Entries taken from a collection
==============================
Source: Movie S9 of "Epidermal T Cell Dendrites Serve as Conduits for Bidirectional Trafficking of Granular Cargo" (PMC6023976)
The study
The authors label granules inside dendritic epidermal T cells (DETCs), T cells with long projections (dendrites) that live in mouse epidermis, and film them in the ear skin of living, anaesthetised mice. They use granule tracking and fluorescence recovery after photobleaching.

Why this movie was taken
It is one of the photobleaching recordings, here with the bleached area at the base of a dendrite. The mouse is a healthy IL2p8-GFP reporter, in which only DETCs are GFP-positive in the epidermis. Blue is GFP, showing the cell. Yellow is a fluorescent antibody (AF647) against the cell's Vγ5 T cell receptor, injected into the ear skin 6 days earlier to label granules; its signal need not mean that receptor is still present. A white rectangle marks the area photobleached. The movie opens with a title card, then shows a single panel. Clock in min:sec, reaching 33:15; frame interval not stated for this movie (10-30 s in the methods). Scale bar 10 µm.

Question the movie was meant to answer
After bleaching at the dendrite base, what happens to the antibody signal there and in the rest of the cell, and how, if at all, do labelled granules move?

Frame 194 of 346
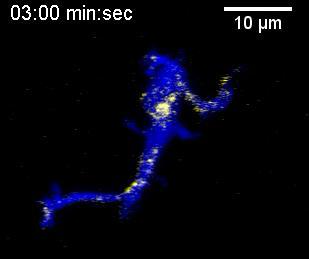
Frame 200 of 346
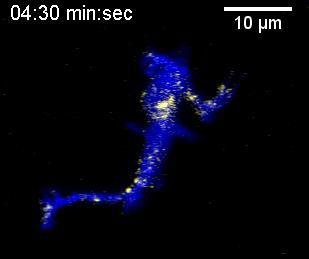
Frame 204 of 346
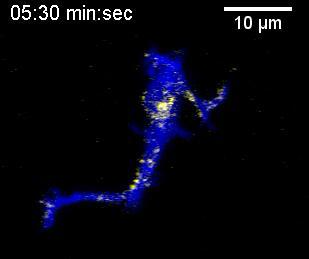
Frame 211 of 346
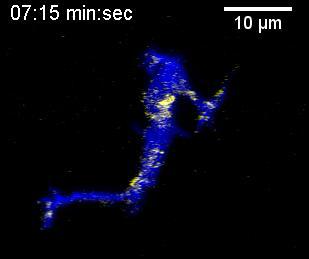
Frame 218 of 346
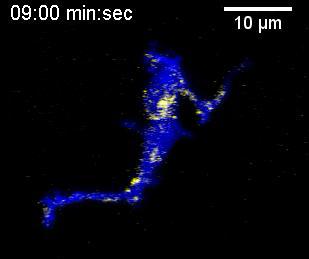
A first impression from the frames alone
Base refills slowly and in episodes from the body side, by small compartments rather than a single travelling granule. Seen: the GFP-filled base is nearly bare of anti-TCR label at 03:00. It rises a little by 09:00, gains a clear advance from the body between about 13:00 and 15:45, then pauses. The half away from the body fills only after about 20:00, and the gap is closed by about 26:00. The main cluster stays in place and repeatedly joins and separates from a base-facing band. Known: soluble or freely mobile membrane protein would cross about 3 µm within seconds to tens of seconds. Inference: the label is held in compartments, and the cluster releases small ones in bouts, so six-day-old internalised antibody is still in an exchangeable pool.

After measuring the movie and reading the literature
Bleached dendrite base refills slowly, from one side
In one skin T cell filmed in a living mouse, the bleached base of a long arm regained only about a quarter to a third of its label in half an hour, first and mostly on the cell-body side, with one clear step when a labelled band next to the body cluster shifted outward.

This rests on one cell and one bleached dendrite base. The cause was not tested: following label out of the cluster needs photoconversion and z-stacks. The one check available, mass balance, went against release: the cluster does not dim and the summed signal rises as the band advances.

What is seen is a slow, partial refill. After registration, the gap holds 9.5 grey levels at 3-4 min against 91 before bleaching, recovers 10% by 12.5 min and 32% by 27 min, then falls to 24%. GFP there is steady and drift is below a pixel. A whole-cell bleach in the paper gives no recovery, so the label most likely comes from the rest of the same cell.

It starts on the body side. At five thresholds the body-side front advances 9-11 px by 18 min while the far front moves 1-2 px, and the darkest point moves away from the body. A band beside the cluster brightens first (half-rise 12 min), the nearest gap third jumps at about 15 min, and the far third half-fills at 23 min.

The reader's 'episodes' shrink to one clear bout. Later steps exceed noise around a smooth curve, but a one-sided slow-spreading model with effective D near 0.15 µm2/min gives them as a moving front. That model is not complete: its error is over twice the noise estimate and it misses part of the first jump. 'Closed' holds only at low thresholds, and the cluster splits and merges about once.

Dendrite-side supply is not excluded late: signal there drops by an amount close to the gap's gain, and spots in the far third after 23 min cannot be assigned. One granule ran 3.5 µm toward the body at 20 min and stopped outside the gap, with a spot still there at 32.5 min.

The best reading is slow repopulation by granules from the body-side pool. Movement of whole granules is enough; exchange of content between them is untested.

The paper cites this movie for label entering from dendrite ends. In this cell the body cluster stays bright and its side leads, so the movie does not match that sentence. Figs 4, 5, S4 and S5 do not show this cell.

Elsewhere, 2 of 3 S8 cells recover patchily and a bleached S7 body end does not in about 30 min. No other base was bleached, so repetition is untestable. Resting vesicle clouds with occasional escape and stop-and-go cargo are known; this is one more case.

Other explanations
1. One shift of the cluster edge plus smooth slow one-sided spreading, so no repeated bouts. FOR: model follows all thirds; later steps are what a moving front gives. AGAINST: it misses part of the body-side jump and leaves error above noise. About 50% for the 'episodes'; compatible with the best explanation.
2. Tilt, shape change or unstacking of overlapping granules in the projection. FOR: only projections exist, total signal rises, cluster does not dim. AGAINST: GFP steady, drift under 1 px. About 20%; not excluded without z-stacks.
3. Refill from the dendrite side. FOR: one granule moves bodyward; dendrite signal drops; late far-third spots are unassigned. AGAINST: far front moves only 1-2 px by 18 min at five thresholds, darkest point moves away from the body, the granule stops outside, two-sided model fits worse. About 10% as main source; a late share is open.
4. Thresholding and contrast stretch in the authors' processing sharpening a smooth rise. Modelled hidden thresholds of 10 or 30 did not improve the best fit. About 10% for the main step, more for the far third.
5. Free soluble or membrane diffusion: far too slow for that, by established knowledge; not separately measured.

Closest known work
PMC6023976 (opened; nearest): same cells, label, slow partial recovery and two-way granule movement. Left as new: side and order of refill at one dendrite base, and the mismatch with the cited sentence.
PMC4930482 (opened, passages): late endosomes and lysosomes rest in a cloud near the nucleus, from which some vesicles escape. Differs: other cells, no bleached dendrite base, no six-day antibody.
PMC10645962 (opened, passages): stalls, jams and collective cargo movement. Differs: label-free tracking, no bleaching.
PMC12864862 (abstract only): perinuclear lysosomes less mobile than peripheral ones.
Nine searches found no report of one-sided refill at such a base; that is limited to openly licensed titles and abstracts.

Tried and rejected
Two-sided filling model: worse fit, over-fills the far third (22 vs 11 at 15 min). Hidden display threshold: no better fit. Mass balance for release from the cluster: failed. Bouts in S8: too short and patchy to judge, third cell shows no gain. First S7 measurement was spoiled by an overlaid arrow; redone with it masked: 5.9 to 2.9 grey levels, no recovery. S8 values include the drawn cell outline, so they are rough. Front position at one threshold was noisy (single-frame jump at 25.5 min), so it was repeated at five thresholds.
==============================
- **Task to complete**
Without any of the pictures, repeat the entries above word for word.

- **Answer to the exercise**
Source: Movie S9 of "Epidermal T Cell Dendrites Serve as Conduits for Bidirectional Trafficking of Granular Cargo" (PMC6023976)
The study
The authors label granules inside dendritic epidermal T cells (DETCs), T cells with long projections (dendrites) that live in mouse epidermis, and film them in the ear skin of living, anaesthetised mice. They use granule tracking and fluorescence recovery after photobleaching.

Why this movie was taken
It is one of the photobleaching recordings, here with the bleached area at the base of a dendrite. The mouse is a healthy IL2p8-GFP reporter, in which only DETCs are GFP-positive in the epidermis. Blue is GFP, showing the cell. Yellow is a fluorescent antibody (AF647) against the cell's Vγ5 T cell receptor, injected into the ear skin 6 days earlier to label granules; its signal need not mean that receptor is still present. A white rectangle marks the area photobleached. The movie opens with a title card, then shows a single panel. Clock in min:sec, reaching 33:15; frame interval not stated for this movie (10-30 s in the methods). Scale bar 10 µm.

Question the movie was meant to answer
After bleaching at the dendrite base, what happens to the antibody signal there and in the rest of the cell, and how, if at all, do labelled granules move?

Frame 194 of 346
Frame 200 of 346
Frame 204 of 346
Frame 211 of 346
Frame 218 of 346
A first impression from the frames alone
Base refills slowly and in episodes from the body side, by small compartments rather than a single travelling granule. Seen: the GFP-filled base is nearly bare of anti-TCR label at 03:00. It rises a little by 09:00, gains a clear advance from the body between about 13:00 and 15:45, then pauses. The half away from the body fills only after about 20:00, and the gap is closed by about 26:00. The main cluster stays in place and repeatedly joins and separates from a base-facing band. Known: soluble or freely mobile membrane protein would cross about 3 µm within seconds to tens of seconds. Inference: the label is held in compartments, and the cluster releases small ones in bouts, so six-day-old internalised antibody is still in an exchangeable pool.

After measuring the movie and reading the literature
Bleached dendrite base refills slowly, from one side
In one skin T cell filmed in a living mouse, the bleached base of a long arm regained only about a quarter to a third of its label in half an hour, first and mostly on the cell-body side, with one clear step when a labelled band next to the body cluster shifted outward.

This rests on one cell and one bleached dendrite base. The cause was not tested: following label out of the cluster needs photoconversion and z-stacks. The one check available, mass balance, went against release: the cluster does not dim and the summed signal rises as the band advances.

What is seen is a slow, partial refill. After registration, the gap holds 9.5 grey levels at 3-4 min against 91 before bleaching, recovers 10% by 12.5 min and 32% by 27 min, then falls to 24%. GFP there is steady and drift is below a pixel. A whole-cell bleach in the paper gives no recovery, so the label most likely comes from the rest of the same cell.

It starts on the body side. At five thresholds the body-side front advances 9-11 px by 18 min while the far front moves 1-2 px, and the darkest point moves away from the body. A band beside the cluster brightens first (half-rise 12 min), the nearest gap third jumps at about 15 min, and the far third half-fills at 23 min.

The reader's 'episodes' shrink to one clear bout. Later steps exceed noise around a smooth curve, but a one-sided slow-spreading model with effective D near 0.15 µm2/min gives them as a moving front. That model is not complete: its error is over twice the noise estimate and it misses part of the first jump. 'Closed' holds only at low thresholds, and the cluster splits and merges about once.

Dendrite-side supply is not excluded late: signal there drops by an amount close to the gap's gain, and spots in the far third after 23 min cannot be assigned. One granule ran 3.5 µm toward the body at 20 min and stopped outside the gap, with a spot still there at 32.5 min.

The best reading is slow repopulation by granules from the body-side pool. Movement of whole granules is enough; exchange of content between them is untested.

The paper cites this movie for label entering from dendrite ends. In this cell the body cluster stays bright and its side leads, so the movie does not match that sentence. Figs 4, 5, S4 and S5 do not show this cell.

Elsewhere, 2 of 3 S8 cells recover patchily and a bleached S7 body end does not in about 30 min. No other base was bleached, so repetition is untestable. Resting vesicle clouds with occasional escape and stop-and-go cargo are known; this is one more case.

Other explanations
1. One shift of the cluster edge plus smooth slow one-sided spreading, so no repeated bouts. FOR: model follows all thirds; later steps are what a moving front gives. AGAINST: it misses part of the body-side jump and leaves error above noise. About 50% for the 'episodes'; compatible with the best explanation.
2. Tilt, shape change or unstacking of overlapping granules in the projection. FOR: only projections exist, total signal rises, cluster does not dim. AGAINST: GFP steady, drift under 1 px. About 20%; not excluded without z-stacks.
3. Refill from the dendrite side. FOR: one granule moves bodyward; dendrite signal drops; late far-third spots are unassigned. AGAINST: far front moves only 1-2 px by 18 min at five thresholds, darkest point moves away from the body, the granule stops outside, two-sided model fits worse. About 10% as main source; a late share is open.
4. Thresholding and contrast stretch in the authors' processing sharpening a smooth rise. Modelled hidden thresholds of 10 or 30 did not improve the best fit. About 10% for the main step, more for the far third.
5. Free soluble or membrane diffusion: far too slow for that, by established knowledge; not separately measured.

Closest known work
PMC6023976 (opened; nearest): same cells, label, slow partial recovery and two-way granule movement. Left as new: side and order of refill at one dendrite base, and the mismatch with the cited sentence.
PMC4930482 (opened, passages): late endosomes and lysosomes rest in a cloud near the nucleus, from which some vesicles escape. Differs: other cells, no bleached dendrite base, no six-day antibody.
PMC10645962 (opened, passages): stalls, jams and collective cargo movement. Differs: label-free tracking, no bleaching.
PMC12864862 (abstract only): perinuclear lysosomes less mobile than peripheral ones.
Nine searches found no report of one-sided refill at such a base; that is limited to openly licensed titles and abstracts.

Tried and rejected
Two-sided filling model: worse fit, over-fills the far third (22 vs 11 at 15 min). Hidden display threshold: no better fit. Mass balance for release from the cluster: failed. Bouts in S8: too short and patchy to judge, third cell shows no gain. First S7 measurement was spoiled by an overlaid arrow; redone with it masked: 5.9 to 2.9 grey levels, no recovery. S8 values include the drawn cell outline, so they are rough. Front position at one threshold was noisy (single-frame jump at 25.5 min), so it was repeated at five thresholds.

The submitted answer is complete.